Somut olayda, davacı tarafça davalı şirket nezdinde geçen kesintisiz ve sürekli hizmetin tespiti dava edilmiştir. İhtilaf konusu dönem içerisinde (15.04.2008-23.02.2010 tarihleri arasında) davalı şirket işyerince 13.03.2009-23.02.2010 tarihleri arasında davacı adına Kurum'a tam gün üzerinden hizmet bildiriminde bulunulmuştur. Bu takdirde Mahkemece, Kuruma bildirilen hizmet süreleri yönünden infazda tereddüt uyandıracak ve mükerrer tespite meydan verecek şekilde hüküm kurulması, usul ve yasaya aykırı olup bu durum bozma nedenidir.
Ne var ki; bu aykırılığın giderilmesi yeniden yargılamayı gerektirmediğinden karar bozulmamalı, 6100 sayılı Hukuk Muhakemeleri Kanununun 370/2. maddesi gereğince verilen karar düzeltilerek onanmalıdır.

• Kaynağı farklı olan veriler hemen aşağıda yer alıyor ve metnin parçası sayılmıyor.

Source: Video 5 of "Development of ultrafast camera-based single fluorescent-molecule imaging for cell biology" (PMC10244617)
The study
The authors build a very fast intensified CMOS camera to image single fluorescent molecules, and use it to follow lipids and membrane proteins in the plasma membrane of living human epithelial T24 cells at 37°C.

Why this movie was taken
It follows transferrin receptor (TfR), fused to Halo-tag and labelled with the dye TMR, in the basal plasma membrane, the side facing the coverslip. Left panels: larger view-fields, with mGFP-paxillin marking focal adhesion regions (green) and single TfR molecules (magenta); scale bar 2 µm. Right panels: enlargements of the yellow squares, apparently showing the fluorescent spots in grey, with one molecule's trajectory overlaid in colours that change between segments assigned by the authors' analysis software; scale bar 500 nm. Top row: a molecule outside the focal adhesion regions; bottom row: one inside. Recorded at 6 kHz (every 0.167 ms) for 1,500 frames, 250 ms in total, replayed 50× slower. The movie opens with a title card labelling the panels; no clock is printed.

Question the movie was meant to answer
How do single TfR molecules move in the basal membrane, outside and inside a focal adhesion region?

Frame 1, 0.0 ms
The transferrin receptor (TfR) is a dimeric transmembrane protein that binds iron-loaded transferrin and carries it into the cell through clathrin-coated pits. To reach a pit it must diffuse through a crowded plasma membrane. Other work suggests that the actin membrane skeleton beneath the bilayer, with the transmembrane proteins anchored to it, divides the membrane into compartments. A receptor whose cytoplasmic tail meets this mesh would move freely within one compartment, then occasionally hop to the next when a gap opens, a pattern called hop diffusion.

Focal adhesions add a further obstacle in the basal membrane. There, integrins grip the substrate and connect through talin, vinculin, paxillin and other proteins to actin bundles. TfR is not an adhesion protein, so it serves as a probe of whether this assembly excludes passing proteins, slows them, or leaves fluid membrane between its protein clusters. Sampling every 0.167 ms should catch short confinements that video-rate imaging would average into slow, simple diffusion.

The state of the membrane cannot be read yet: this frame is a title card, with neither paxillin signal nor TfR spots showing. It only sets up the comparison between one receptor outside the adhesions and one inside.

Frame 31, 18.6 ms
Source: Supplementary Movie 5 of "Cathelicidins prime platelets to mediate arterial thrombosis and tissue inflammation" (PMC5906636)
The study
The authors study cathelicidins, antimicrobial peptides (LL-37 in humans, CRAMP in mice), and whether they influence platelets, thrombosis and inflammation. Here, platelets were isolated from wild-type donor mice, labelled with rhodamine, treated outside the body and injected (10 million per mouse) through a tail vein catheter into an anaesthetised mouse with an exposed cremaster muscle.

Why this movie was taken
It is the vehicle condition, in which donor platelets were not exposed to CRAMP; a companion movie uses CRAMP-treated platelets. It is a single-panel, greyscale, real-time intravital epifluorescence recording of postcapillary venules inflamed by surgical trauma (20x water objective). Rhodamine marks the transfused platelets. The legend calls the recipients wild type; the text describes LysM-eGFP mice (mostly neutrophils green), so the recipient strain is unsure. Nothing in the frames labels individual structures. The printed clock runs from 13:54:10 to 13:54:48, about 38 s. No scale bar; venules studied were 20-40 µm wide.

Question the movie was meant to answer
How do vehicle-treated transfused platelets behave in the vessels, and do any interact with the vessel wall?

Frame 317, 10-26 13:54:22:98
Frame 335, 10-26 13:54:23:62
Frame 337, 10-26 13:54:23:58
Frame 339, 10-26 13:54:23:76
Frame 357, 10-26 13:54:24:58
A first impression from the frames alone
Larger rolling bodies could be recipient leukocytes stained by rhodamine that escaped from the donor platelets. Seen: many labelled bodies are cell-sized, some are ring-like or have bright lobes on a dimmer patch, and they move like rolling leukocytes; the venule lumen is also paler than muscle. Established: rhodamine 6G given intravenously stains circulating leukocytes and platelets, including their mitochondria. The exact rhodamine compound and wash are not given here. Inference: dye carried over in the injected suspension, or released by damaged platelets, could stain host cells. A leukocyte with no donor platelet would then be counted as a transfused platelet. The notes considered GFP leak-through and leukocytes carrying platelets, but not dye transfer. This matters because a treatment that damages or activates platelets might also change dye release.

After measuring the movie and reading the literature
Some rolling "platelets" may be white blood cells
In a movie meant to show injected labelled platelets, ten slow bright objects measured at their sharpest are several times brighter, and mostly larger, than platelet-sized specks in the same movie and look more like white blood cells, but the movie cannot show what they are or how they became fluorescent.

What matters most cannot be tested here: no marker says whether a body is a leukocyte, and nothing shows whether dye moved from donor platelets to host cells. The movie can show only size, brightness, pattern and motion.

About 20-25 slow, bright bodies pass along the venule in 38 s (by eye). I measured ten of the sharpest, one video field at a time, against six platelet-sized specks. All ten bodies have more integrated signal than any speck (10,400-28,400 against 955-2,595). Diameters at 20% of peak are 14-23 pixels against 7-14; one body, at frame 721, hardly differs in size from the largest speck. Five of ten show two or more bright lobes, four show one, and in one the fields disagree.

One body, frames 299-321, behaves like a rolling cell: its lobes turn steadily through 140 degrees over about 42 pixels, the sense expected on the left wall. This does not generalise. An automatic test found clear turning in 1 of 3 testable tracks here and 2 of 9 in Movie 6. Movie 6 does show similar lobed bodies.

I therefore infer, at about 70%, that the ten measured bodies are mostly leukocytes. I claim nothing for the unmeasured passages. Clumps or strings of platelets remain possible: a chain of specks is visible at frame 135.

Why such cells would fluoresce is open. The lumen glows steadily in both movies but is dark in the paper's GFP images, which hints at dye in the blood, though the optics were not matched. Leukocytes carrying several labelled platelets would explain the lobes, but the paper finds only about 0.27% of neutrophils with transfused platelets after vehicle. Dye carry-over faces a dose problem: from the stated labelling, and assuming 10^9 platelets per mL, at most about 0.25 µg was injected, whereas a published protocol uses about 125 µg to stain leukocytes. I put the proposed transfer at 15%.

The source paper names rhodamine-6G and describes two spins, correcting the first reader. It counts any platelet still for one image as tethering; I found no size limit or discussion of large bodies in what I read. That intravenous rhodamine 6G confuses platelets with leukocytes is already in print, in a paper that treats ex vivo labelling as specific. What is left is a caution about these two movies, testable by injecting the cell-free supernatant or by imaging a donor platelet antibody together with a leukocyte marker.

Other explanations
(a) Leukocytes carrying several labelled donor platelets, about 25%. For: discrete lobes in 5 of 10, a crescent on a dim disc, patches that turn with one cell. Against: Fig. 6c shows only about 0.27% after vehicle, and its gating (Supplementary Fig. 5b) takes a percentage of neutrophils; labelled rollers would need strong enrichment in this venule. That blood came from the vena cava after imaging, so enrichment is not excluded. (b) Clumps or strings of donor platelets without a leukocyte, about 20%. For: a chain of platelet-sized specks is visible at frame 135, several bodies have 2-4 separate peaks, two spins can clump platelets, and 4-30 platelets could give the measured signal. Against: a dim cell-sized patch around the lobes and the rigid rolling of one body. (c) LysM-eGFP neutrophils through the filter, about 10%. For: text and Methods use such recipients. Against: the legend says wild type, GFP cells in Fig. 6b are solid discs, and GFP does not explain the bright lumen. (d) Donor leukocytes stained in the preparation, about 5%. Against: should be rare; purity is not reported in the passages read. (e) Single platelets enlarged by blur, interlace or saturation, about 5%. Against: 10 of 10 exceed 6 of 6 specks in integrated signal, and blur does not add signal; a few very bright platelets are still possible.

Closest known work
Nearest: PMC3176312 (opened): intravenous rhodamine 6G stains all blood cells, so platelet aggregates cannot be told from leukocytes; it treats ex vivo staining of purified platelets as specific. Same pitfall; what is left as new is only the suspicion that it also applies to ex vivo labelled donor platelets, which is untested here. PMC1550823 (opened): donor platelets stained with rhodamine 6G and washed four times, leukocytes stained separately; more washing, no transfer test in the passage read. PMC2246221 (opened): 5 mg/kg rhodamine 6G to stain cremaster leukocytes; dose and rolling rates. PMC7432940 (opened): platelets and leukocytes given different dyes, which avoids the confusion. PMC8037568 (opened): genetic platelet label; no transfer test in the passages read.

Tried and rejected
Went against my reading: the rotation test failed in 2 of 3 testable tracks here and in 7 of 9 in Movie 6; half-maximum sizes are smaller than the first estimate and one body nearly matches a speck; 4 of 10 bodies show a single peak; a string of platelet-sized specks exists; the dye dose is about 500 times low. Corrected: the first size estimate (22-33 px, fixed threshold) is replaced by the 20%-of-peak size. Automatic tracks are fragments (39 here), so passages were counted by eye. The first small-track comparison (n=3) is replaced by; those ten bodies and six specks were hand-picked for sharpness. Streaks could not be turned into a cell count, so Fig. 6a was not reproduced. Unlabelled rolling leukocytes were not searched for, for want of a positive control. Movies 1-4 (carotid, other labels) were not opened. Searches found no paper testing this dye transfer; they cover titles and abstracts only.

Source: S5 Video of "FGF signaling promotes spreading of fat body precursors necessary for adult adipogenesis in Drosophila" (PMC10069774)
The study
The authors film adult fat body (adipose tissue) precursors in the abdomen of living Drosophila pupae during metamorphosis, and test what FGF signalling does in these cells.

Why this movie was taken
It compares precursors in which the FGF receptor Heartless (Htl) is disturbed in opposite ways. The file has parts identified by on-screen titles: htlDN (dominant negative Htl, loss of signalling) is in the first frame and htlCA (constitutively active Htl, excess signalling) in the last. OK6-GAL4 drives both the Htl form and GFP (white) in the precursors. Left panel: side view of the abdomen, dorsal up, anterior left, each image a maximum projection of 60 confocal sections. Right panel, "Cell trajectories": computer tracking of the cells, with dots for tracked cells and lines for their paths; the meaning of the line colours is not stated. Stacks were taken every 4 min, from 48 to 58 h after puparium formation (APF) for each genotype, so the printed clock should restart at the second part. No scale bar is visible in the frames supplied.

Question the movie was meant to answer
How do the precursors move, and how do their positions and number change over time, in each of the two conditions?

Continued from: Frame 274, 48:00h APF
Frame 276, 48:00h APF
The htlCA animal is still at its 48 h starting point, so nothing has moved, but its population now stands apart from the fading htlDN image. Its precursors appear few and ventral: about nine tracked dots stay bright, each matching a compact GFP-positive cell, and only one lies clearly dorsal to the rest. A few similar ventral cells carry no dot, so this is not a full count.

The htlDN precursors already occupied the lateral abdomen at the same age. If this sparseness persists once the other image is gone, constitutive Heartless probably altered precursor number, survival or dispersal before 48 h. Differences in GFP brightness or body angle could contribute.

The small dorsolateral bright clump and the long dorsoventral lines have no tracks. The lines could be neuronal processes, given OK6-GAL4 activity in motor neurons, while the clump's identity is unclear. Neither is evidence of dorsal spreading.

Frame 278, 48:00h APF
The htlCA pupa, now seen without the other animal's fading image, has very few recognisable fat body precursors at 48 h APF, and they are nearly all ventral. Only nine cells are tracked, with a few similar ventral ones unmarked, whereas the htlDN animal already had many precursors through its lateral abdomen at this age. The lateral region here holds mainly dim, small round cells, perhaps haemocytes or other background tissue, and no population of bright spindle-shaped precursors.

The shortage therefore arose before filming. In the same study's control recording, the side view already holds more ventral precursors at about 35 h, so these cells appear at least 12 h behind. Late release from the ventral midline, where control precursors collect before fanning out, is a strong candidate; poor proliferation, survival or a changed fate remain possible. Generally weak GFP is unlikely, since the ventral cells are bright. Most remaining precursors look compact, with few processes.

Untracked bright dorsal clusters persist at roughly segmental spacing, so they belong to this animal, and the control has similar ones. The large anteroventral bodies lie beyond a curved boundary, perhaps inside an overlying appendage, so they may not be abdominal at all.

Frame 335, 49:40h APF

SONUÇ : ... Bölge Adliye Mahkemesi 10 Hukuk Dairesi kararının 2 numaralı bendinde yer alan “23/02/2010” tarihinin silinerek yerine gelmek üzere “12.03.2009” tarihinin yazılmasına ve hükmün bu şekli ile DÜZELTİLEREK ONANMASINA, dosyanın kararı veren İlk Derece Mahkemesine gönderilmesine, temyiz harcının istek halinde temyiz eden ilgililere iadesine 24.02.2022 gününde oybirliğiyle karar verildi.